From earliest times, white horses have been mythologised as possessing exceptional properties, transcending the normal world by having wings (e.g. Pegasus from Greek mythology), or having horns (the unicorn). As part of its legendary dimension, the white horse in myth may be depicted with seven heads (Uchaishravas) or eight feet (Sleipnir), sometimes in groups or singly. There are also white horses which are divinatory, who prophesy or warn of danger.

As a rare or distinguished symbol, a white horse typically bears the hero- or god-figure in ceremonial roles or in triumph over negative forces. Herodotus reported that white horses were held as sacred animals in the Achaemenid court of Xerxes the Great (ruled 486–465 BC), while in other traditions the reverse happens when it was sacrificed to the gods.

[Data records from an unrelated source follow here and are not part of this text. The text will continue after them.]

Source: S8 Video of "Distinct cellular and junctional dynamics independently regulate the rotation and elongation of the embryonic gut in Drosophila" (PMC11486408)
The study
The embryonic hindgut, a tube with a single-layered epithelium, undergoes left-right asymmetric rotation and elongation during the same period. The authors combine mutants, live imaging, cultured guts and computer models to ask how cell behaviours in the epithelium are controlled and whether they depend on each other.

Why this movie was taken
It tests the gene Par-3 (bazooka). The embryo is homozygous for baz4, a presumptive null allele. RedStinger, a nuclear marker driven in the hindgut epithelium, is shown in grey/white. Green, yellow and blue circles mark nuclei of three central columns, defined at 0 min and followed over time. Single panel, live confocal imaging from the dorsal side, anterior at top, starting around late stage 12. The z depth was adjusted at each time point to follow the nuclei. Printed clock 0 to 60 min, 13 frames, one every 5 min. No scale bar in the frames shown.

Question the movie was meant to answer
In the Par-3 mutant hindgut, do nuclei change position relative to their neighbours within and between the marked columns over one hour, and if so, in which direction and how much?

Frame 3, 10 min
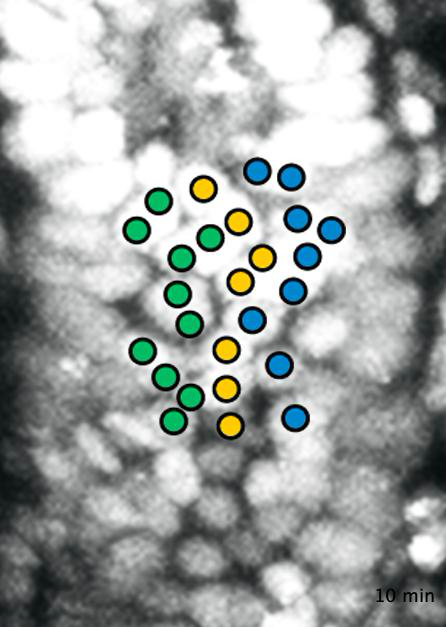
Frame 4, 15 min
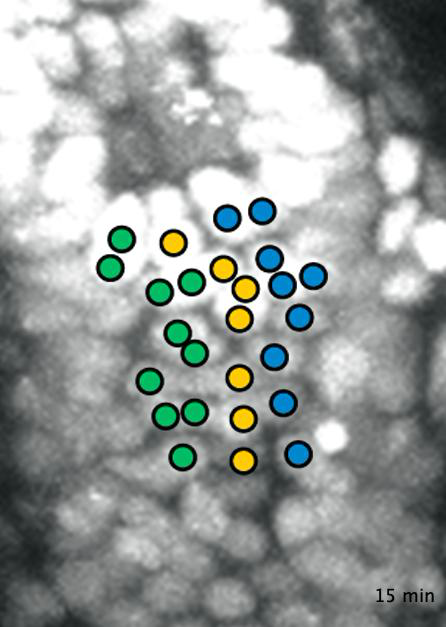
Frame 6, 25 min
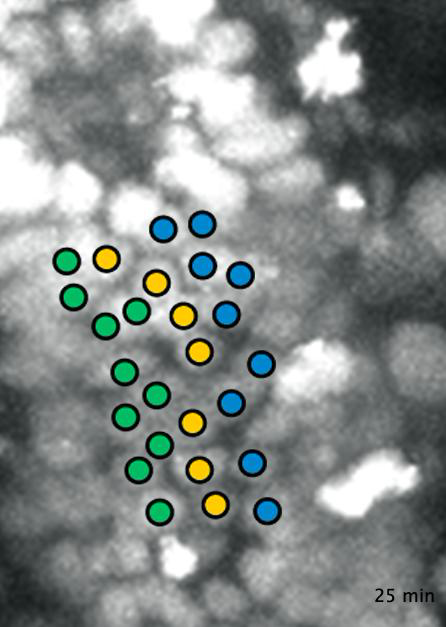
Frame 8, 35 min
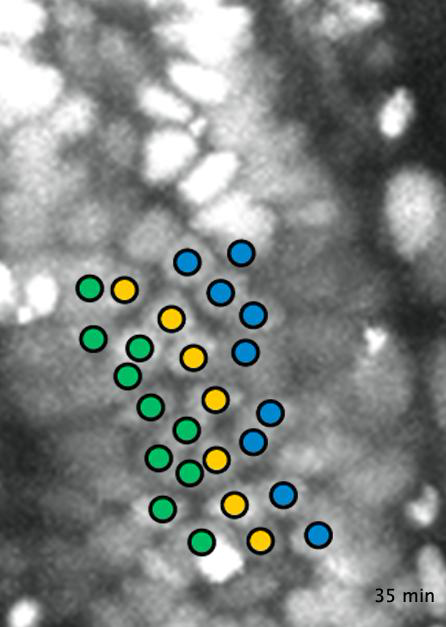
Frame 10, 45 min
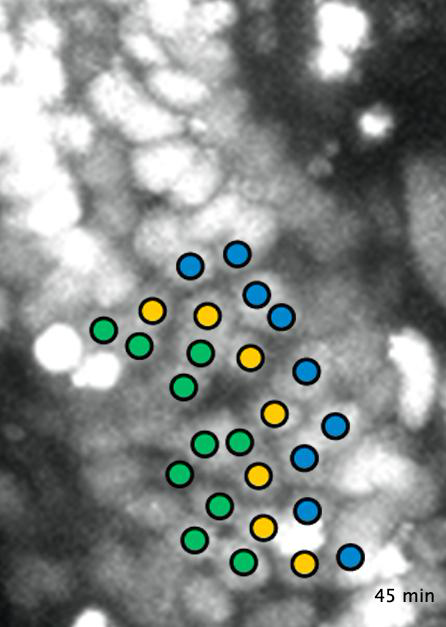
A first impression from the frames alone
The fourth right-column nucleus appears to wedge between the third and fifth, a candidate completed intercalation along the tube without zygotic Par-3. Seen: until about 15-20 min the third and fifth nuclei are close neighbours and the fourth sits to their right. The third and fifth then move apart in most intervals, and by about 50 min the fourth lies between them in single file. By eye, the third-to-fifth distance goes from about one nuclear diameter or a little more to two to three times its 15 min value, and it stays large to 60 min. Known: moving side-by-side cells into line along the axis is how intercalation lengthens a tube, and Par-3 supports it in the germband. Inference: this local, sustained, directional change looks like productive intercalation. The notes stressed failed or reversed moves and did not single it out. Cell stretching, tissue curvature or nuclear movement inside fixed cells could also produce it.

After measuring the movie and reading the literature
One mutant gut cell apparently squeezes between two neighbours
In one tracked fly embryo lacking its own working Par-3 gene, 1 trio among 26 marked hindgut nuclei goes from a triangle to a line as one nucleus moves between two others, which fits the rare leftover neighbour exchanges the paper already counts, but cell outlines are not visible to prove it.

The test that would settle this, a membrane view of the junction between cells three and five, cannot be run: the movie shows nuclei only, and neither S7 nor Fig 3C could be matched to these cells. What follows concerns one trio among 26 marked nuclei in one embryo.

The hindgut lengthens partly because cells push between two cells of a column; the paper says this is rare without zygotic Par-3. The reader picked out an apparent success. In the tracks it is there. Blue nuclei 3 and 5 start 41 px apart with 4 to their right, come within 29 px at 15 min, and end about 104 px apart with 4 almost on the line joining them. The surrounding nuclei stretch too, but predict only 48 px where 106 is seen, and 59-69 where 97 is seen. Adding 10 px of random marking error keeps the trio in 90 of 100 runs; 15 px keeps it in only 51.

Some measurements pull the other way. Inferred adjacency of 3 and 5 ends at frame 9 but returns in frame 11, when nucleus 4 crosses to the other side of the line. Early frames are saturated, contrast around nucleus 5 is weak, and a nearby nucleus jumps 43 px in one step. The same search finds one wedge in the Myo1D track and none in wild type, E-cad or Y-27632. One small patch each cannot give rates.

I favour a residual intercalation at about 60%: it matches the authors' own definition, two column cells later separated by an intervening cell. Nuclear displacement or stretching with junctions kept has about 23%, since most junctions persist as cells slide here, and tracking or depth error about 15%.

The paper makes it unsurprising. Table 1 gives 2.0% in 255 baz4 cells from seven embryos, about five events. As the rate is per 30 min, a patch of 26 would contain one or more with chance roughly 41-65% over 30-60 min, by inference. Fig 3B prints these tracks at 0, 30 and 60 min, though the text uses them for sliding. Zygotic mutants keep maternal Bazooka, so the event says nothing about complete loss of Par-3, and the baz4 chromosome may carry other mutations.

The observation is confirmed; the interpretation is partly supported; cause and mechanism are untested. Only the pointing-out of this trio is new, and its class is already counted in the source.

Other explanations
(1) Nuclear displacement or cell stretching without junction exchange, about 23%. For: cells of this tissue slide with most junctions kept; local stretch is about 1.6-fold; blue 3-5 adjacency returns in frame 11. Against: separation exceeds the local fit. (2) Hand-tracking error or a depth change onto a similar nucleus, about 15%. For: z reset at each time, saturation and weak early contrast, blue 2 jump, detection only 51 of 100 with 15 px error. Against: gradual opening and no swap fits better. (3) Uniform elongation or curvature alone, about 2%: fails the affine test. Whether maternal Baz, which zygotic mutants keep, or a Par-3-independent route explains it is undecided.

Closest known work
Nearest: PMC11486408 (source, opened): same tissue, genotype and tracks, residual intercalation 2.0%; only the pointing-out of this trio is left as new. PMC5997448 (opened, passages): same group; defines and pictures two column cells separated by an intervening cell, 9.2% in wild type and 6.0% in Myo31DF; differs in genotype. PMC2848566 (opened, passages): zygotic baz mutants keep a maternal supply, minimal junction defects at stages 9-11; no hindgut tracking. PMC4400595 (opened, passages): baz4 considered null, chromosome may carry extra mutations, alleles alike in embryonic epithelia; no hindgut intercalation. PMC4251826 (search abstract only): polarised intercalation in the renal tubule.

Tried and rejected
Delaunay exchange counts across five movies: candidate quads appear in all, 2 even in Y-27632 where the paper gives 0.4% ex vivo; and this strict scan did not list blue 3-5 as lost, because it is adjacent in frame 11. So Delaunay is weak evidence either way. Comparing genotypes: one patch each, 0 wedges in 23 wild-type nuclei despite a published 9.3%, so absence has little power and no rate is claimed. Patch elongation: long axis 83 to 108 px in S8, 84 to 113 in wild type, nearly equal, which does not echo the paper's reduced elongation, but a marked patch is not tube length. S7 and Fig 3C as membrane views of the trio: not matchable. Other baz4-like wedges at looser thresholds: one more candidate, green 9-10 by green 8, only at the loosest setting.

In more than one tradition, the white horse carries patron saints or the world saviour in the end times (as in Judaism, Christianity, and Islam), is associated with the sun or sun chariot (Ossetia) or bursts into existence in a fantastic way, emerging from the sea or a lightning bolt.

Though some mythologies are stories from earliest beliefs, other tales, though visionary or metaphorical, are found in liturgical sources as part of preserved, on-going traditions (see, for example, "Iranian tradition" below).

==Mythologies and traditions==

===European===

====Celtic====
In Welsh mythology, Rhiannon, a mythic figure in the Mabinogion collection of legends, rides a "pale-white" horse. Because of this, she has been linked to the Romano-Celtic fertility horse goddess Epona and other instances of the veneration of horses in early Indo-European culture.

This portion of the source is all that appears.